----- Supplied material
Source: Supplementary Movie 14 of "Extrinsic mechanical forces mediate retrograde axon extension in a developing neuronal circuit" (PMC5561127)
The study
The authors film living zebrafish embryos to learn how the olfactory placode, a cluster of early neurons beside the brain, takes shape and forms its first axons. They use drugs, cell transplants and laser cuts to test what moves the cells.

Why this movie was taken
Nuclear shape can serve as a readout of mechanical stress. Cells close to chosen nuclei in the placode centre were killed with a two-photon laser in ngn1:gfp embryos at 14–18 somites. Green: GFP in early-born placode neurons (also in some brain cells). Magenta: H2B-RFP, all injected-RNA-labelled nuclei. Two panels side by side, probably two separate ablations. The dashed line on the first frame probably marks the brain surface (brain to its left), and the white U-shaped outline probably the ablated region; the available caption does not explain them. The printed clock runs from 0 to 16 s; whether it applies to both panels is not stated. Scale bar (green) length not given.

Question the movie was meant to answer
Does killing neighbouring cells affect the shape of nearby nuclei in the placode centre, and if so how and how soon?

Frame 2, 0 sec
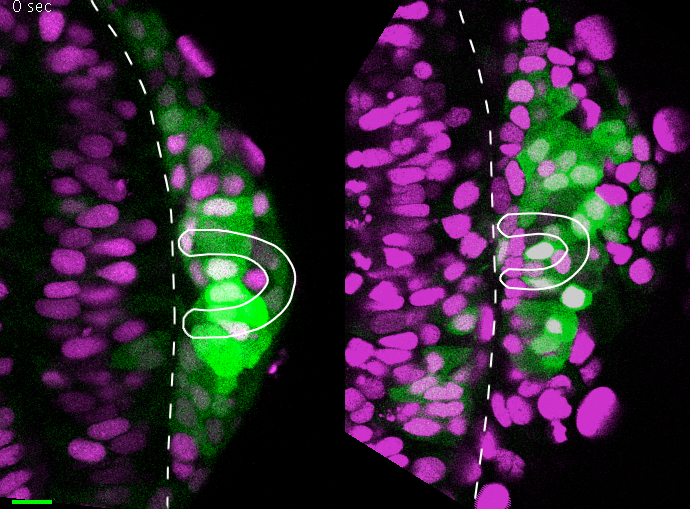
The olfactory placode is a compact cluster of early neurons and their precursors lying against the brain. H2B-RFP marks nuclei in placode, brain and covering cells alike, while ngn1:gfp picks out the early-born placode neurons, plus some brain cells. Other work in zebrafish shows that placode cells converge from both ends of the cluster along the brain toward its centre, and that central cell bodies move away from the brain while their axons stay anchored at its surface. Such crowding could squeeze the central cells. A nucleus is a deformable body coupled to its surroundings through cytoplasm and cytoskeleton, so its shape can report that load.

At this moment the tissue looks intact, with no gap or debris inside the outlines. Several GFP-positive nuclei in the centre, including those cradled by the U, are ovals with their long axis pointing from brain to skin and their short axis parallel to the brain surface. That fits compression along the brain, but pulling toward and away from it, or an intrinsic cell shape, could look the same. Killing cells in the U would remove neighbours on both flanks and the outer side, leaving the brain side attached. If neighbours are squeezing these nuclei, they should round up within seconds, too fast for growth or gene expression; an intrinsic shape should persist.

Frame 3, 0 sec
----------
----- Supplied material
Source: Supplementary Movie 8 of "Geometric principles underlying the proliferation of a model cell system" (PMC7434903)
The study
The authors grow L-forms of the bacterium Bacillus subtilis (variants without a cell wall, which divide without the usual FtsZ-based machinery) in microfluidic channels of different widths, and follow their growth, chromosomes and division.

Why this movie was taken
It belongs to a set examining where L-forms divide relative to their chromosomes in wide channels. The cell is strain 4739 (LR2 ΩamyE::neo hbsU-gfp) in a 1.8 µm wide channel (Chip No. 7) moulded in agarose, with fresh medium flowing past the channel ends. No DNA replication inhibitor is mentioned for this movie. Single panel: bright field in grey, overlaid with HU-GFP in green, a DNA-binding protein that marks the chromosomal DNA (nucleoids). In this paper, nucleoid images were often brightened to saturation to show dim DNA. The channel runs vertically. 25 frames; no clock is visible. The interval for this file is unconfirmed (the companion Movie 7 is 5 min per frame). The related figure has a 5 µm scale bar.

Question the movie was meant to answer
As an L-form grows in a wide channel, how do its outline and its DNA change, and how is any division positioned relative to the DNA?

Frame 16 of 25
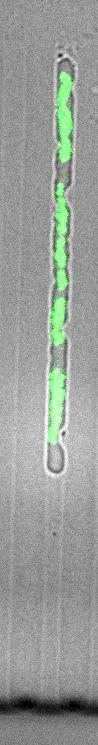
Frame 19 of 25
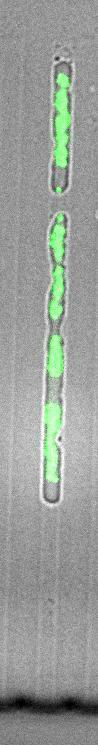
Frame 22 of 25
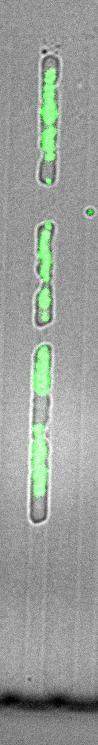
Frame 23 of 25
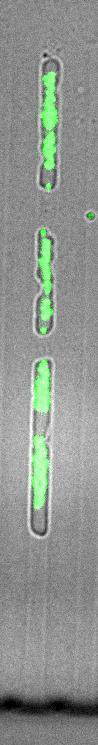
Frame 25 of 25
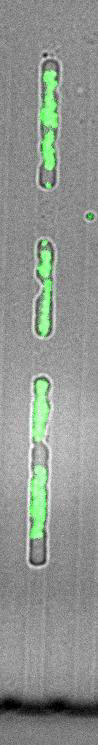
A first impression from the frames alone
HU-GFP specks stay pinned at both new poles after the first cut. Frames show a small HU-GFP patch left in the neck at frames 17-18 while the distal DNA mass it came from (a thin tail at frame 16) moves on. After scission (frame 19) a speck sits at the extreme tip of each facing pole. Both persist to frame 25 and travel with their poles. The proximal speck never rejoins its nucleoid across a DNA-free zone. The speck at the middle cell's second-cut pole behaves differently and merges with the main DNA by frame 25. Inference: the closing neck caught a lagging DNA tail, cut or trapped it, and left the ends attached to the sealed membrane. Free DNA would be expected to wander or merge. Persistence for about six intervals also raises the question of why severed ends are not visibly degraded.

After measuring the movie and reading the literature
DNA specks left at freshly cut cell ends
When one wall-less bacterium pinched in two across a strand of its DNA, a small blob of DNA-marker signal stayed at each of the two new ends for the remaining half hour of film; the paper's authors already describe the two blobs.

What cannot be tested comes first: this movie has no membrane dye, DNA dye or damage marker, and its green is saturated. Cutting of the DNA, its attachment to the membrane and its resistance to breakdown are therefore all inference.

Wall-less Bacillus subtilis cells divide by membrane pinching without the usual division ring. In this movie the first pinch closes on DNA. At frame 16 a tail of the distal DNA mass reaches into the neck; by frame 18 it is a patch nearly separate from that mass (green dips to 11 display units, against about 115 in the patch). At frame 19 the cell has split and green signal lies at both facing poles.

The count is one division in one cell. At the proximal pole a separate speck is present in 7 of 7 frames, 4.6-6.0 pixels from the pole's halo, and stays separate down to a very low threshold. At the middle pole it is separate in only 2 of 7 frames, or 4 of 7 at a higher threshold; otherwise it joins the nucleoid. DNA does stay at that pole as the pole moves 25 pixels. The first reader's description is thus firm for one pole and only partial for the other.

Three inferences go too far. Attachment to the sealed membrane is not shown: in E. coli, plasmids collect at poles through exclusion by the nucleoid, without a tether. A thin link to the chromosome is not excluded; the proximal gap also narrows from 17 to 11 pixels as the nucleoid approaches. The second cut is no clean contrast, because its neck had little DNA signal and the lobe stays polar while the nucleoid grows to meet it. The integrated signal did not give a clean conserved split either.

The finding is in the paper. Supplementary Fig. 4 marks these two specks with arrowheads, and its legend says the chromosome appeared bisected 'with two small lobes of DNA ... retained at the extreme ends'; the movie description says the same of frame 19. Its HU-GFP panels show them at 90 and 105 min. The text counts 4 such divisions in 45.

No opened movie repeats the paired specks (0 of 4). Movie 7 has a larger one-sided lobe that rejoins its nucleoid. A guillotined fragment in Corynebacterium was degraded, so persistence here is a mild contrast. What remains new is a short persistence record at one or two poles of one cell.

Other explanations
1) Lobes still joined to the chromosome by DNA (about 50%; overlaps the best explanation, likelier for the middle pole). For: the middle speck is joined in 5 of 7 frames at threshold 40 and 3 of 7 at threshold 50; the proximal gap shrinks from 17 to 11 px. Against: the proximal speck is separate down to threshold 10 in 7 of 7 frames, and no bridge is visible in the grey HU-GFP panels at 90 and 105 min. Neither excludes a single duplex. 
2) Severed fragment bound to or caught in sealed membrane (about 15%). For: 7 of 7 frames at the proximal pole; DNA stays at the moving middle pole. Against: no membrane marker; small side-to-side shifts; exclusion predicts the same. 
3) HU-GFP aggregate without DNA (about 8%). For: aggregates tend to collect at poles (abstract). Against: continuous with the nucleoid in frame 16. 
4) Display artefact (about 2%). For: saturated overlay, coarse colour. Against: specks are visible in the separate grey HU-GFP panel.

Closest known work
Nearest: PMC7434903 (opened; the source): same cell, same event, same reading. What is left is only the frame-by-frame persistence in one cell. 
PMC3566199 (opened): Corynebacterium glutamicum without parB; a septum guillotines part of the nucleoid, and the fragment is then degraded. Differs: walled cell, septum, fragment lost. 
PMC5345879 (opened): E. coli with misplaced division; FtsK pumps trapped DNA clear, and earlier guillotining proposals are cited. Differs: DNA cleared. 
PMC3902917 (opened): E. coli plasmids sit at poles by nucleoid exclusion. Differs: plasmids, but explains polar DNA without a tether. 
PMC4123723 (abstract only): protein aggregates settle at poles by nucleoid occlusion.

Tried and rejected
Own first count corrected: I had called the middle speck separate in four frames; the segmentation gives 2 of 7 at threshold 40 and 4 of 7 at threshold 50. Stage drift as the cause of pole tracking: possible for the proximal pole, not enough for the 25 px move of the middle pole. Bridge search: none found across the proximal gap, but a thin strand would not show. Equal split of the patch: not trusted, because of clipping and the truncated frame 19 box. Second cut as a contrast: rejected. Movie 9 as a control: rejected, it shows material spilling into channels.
----------
----- Supplied material
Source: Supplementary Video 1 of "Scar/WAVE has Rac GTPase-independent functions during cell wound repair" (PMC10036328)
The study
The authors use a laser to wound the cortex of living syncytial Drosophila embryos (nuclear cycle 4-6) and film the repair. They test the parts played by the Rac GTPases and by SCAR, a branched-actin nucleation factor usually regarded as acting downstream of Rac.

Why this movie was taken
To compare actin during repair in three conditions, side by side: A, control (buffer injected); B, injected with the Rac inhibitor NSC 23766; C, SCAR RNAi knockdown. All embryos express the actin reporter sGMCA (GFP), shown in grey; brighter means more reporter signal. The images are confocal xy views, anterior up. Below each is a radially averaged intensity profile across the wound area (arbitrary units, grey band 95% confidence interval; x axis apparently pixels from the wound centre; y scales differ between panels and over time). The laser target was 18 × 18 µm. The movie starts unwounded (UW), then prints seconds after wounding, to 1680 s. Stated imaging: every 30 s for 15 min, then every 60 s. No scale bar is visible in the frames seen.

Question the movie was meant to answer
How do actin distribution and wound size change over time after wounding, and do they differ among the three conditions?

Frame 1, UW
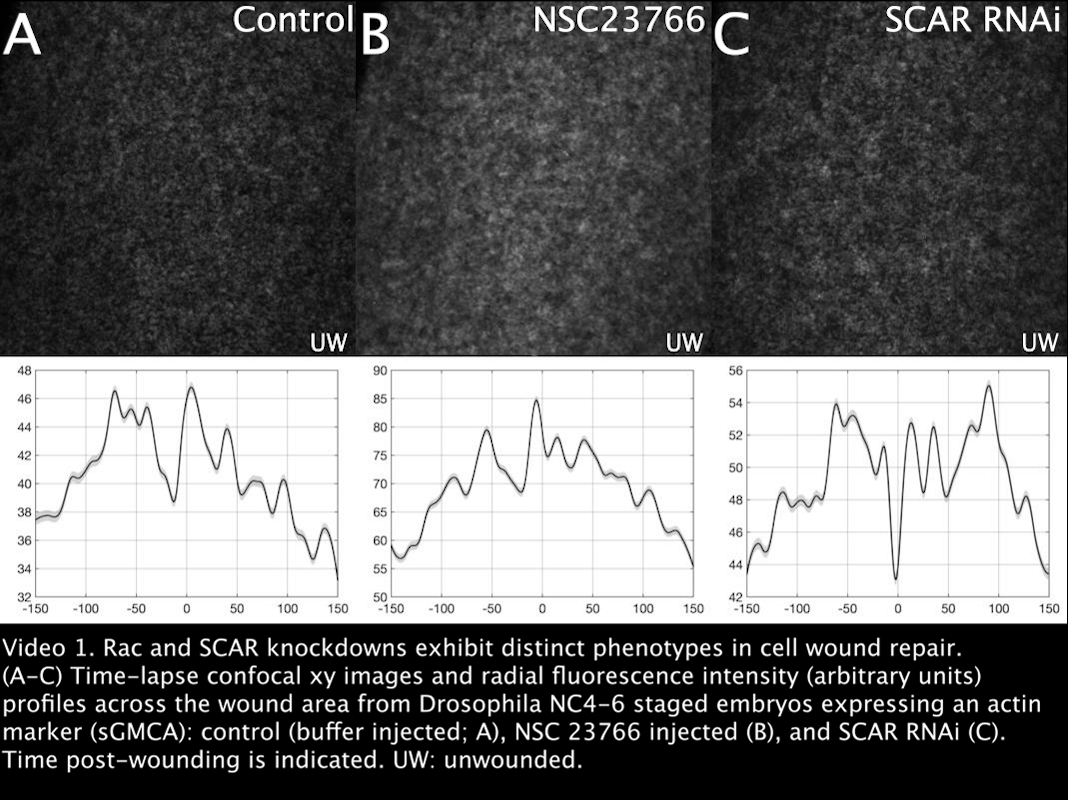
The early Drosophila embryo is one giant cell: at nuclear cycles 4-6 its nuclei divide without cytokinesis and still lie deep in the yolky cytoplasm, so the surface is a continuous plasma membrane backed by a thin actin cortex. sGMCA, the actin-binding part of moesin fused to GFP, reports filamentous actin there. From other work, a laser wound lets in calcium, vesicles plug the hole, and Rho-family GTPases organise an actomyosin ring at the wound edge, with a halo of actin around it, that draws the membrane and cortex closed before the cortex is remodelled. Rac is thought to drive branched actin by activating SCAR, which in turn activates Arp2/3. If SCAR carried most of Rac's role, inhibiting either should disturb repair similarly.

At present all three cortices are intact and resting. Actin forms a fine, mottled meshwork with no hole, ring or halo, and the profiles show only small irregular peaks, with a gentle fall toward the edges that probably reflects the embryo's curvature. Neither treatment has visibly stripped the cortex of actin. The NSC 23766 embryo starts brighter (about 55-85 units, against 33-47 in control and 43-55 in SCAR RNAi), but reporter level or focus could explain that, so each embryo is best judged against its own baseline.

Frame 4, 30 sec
----------
#### Activity
For every line of the records with the string "relative", add one to a tally; give the final tally alone.

#### Answer section
2